Could you talk about discovering your sexuality during childhood in Delhi and the move to Canada at the age of 15?
I had a charming, open and free childhood. In Nizamuddin, in my boy gang, all kinds of experimentation took place, a lot of it was sexual, but no one spoke about it. The sudden move to Canada came as a shock, all the ways I’d learnt to find sex were not viable in that country. Coming from India was useless baggage because most students in my class hadn’t heard of India. Everything I knew seemed irrelevant. When 17, I discovered a new identity of being gay. At McGill University, I joined a gay-student society which was involved in activism and became the photographer for their newsletter. I was happy shooting gay things. Not until I came to London in 1977 did I become more aware racially. In the late ’70s-80s, being South Asian in the UK was a racism problem. I didn’t find any reference to gay Indian art history and felt motivated to make work about being gay and Indian — it needed to be placed in the art historical context.
What makes you keep diving into your family archives?

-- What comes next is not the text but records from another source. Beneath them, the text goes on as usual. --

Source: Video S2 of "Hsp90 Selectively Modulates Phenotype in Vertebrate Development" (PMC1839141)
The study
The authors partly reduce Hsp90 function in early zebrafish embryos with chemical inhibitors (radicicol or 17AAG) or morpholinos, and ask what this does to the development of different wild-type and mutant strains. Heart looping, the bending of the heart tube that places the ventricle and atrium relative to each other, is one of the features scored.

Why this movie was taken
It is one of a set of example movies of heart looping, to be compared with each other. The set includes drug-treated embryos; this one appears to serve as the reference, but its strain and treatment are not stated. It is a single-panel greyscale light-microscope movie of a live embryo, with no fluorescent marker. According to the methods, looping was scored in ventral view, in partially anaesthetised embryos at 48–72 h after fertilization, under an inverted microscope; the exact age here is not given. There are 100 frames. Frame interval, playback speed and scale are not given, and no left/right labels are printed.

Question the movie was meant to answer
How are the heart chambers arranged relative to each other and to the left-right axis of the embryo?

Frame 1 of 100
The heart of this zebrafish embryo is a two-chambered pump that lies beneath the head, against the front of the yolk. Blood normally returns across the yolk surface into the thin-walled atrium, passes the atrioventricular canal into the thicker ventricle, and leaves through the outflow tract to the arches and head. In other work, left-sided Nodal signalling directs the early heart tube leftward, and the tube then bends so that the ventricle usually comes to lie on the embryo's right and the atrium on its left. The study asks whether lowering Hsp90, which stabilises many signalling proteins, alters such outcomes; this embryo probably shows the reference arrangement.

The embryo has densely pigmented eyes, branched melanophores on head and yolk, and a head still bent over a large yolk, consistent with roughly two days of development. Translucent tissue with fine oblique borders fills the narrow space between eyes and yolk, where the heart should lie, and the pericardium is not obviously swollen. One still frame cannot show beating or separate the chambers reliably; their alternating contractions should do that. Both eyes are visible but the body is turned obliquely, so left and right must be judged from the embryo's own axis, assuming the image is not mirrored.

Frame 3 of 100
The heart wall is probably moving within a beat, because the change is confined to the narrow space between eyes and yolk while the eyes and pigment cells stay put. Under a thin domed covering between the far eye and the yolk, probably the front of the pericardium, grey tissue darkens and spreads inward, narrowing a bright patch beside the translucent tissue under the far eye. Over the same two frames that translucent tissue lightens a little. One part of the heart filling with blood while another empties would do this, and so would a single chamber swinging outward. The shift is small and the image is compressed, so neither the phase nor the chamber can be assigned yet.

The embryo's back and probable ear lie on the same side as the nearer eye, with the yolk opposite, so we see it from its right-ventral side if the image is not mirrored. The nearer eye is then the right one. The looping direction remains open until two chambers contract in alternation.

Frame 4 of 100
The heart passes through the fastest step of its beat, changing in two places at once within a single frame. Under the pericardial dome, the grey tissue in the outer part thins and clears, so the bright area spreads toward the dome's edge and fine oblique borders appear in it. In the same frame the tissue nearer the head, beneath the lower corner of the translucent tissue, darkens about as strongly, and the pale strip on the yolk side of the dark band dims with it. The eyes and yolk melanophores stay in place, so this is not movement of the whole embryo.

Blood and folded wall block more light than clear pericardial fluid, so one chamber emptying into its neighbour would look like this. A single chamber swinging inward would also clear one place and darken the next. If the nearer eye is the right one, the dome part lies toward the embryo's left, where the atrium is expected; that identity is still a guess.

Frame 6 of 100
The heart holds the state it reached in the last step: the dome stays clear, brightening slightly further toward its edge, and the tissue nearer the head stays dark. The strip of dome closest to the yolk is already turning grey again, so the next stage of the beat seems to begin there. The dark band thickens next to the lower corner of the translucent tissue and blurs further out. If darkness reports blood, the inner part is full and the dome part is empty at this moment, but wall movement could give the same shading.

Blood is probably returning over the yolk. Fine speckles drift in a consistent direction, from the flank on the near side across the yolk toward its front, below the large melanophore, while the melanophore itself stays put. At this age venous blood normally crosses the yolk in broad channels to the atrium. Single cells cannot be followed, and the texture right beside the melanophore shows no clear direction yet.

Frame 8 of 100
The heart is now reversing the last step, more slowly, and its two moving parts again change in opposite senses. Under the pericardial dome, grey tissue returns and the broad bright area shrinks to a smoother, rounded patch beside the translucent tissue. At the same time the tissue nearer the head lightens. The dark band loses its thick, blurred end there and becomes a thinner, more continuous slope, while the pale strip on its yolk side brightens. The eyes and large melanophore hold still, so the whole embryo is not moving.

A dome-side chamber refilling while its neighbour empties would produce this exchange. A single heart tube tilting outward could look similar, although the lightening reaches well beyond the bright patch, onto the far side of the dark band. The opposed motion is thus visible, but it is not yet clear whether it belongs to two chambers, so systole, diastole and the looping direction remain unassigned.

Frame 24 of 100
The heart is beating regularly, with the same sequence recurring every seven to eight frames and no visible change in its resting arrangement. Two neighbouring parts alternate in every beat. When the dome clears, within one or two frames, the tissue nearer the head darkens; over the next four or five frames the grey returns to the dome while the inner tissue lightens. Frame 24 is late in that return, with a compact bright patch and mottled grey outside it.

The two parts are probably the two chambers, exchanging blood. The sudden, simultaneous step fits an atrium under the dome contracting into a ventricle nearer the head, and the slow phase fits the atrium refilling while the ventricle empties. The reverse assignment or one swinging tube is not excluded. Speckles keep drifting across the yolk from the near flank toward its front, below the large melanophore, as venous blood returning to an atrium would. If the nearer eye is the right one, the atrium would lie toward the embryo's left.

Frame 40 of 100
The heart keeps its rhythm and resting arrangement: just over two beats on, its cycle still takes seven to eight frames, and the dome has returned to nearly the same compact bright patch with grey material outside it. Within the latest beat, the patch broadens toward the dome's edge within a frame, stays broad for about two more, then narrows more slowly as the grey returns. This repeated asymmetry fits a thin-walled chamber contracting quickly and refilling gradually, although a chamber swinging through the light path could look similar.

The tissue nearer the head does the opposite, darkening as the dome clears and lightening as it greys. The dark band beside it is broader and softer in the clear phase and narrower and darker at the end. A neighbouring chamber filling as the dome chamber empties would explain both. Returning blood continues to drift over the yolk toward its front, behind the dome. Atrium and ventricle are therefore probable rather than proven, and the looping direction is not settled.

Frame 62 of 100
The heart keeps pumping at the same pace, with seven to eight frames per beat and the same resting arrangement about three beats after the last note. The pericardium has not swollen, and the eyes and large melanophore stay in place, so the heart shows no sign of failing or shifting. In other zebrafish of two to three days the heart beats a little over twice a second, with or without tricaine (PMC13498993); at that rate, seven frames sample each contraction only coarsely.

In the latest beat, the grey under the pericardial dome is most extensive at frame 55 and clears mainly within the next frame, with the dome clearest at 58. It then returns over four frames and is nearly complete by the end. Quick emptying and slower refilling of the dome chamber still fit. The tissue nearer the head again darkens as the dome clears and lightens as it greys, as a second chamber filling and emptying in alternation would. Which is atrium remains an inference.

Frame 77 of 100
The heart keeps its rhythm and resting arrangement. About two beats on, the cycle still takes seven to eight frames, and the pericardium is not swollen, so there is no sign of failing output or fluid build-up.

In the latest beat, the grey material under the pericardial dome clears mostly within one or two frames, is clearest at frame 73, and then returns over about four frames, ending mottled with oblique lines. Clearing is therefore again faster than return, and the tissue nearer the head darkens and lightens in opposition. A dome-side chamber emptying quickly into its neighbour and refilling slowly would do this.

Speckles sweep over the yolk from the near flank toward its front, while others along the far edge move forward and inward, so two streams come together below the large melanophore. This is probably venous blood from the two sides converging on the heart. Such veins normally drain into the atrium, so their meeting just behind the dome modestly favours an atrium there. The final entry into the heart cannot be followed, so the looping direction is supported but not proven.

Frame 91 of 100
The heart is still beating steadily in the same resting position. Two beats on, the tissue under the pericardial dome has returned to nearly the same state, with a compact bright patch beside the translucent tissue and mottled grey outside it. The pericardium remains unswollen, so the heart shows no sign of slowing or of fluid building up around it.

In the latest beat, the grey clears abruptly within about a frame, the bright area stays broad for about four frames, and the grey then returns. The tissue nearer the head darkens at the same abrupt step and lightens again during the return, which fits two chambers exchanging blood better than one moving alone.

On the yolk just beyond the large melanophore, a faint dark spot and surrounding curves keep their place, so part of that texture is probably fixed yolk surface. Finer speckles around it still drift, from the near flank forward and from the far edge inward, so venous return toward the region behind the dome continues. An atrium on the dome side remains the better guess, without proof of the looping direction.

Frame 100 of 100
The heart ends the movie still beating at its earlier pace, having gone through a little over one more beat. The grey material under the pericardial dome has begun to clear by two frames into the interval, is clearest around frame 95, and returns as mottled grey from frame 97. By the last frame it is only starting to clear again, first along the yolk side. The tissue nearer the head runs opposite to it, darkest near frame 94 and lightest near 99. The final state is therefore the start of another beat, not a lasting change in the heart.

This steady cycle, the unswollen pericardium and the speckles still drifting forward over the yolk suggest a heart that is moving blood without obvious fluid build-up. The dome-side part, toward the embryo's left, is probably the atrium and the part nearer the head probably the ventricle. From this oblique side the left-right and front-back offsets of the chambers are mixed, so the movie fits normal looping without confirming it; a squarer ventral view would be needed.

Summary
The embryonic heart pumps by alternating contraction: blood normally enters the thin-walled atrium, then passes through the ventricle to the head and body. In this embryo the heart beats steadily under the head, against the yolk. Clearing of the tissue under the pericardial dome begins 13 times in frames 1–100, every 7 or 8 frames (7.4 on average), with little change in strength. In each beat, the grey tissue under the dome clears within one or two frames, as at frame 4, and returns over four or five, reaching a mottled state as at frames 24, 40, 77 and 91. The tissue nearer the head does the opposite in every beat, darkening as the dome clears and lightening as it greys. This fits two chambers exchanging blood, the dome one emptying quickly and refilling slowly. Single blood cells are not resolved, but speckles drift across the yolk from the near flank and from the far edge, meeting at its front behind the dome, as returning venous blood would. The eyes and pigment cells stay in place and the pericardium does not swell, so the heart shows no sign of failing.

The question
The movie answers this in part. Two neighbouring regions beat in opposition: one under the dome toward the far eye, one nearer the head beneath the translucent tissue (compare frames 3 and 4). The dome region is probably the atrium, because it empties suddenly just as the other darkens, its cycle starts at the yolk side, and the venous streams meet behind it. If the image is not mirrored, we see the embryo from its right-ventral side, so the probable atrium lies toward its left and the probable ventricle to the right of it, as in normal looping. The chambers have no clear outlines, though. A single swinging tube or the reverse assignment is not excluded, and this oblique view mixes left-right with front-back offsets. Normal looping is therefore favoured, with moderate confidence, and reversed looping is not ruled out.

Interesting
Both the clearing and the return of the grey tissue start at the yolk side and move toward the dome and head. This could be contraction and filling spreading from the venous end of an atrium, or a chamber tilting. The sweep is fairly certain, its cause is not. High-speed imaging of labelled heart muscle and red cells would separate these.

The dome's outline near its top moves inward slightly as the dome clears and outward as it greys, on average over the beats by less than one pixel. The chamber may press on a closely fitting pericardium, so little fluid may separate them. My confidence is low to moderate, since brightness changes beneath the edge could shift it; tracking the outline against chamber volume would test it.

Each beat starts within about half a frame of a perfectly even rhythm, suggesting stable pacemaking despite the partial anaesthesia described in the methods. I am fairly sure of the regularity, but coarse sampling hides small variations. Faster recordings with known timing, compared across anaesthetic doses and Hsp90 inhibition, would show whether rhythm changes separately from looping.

I’ve been a migrant, staying at different places, people often ask me where is home, where would I rather be. My father comes from a typical Uttar Pradesh zamindar family. My Tibetan mother was adopted by Christian missionaries and grew up in a boarding school in Amritsar. Every year, my father would take me for Holi to his village Mundia Pamar. Much later, when I came across Paul Strand’s Portrait of An Italian Village, I decided to go back to Mundia Pamar for Portrait of an Indian Village (2006). I realised I had great access there and that people were connected to the land in a way not many are. For Social Security (1988), I drew from our family album to tell the story of my family’s migration to Montreal.
From Exiles in the ’80s to numerous series you made during your Delhi stay (2005-12), how has it been to shoot in India?
In Royal College of Art (London), I wanted to be a documentary photographer who takes up issues of social justice. So, in the ’80s, I travelled to Tilonia to document systemic rural poverty in Rajasthan. On my way in and out of India, I would photograph gay men. My friends in the country at the time looked at being gay as a ‘bourgeois urban problem’ and not worth doing. When I returned to live in Delhi, things had also changed. People were meeting less in parks and more on the Net and at private parties. It’s how I conceived Mr Malhotra’s Party with portraits of ‘real’ people, who were willing to identify their sexuality as queer.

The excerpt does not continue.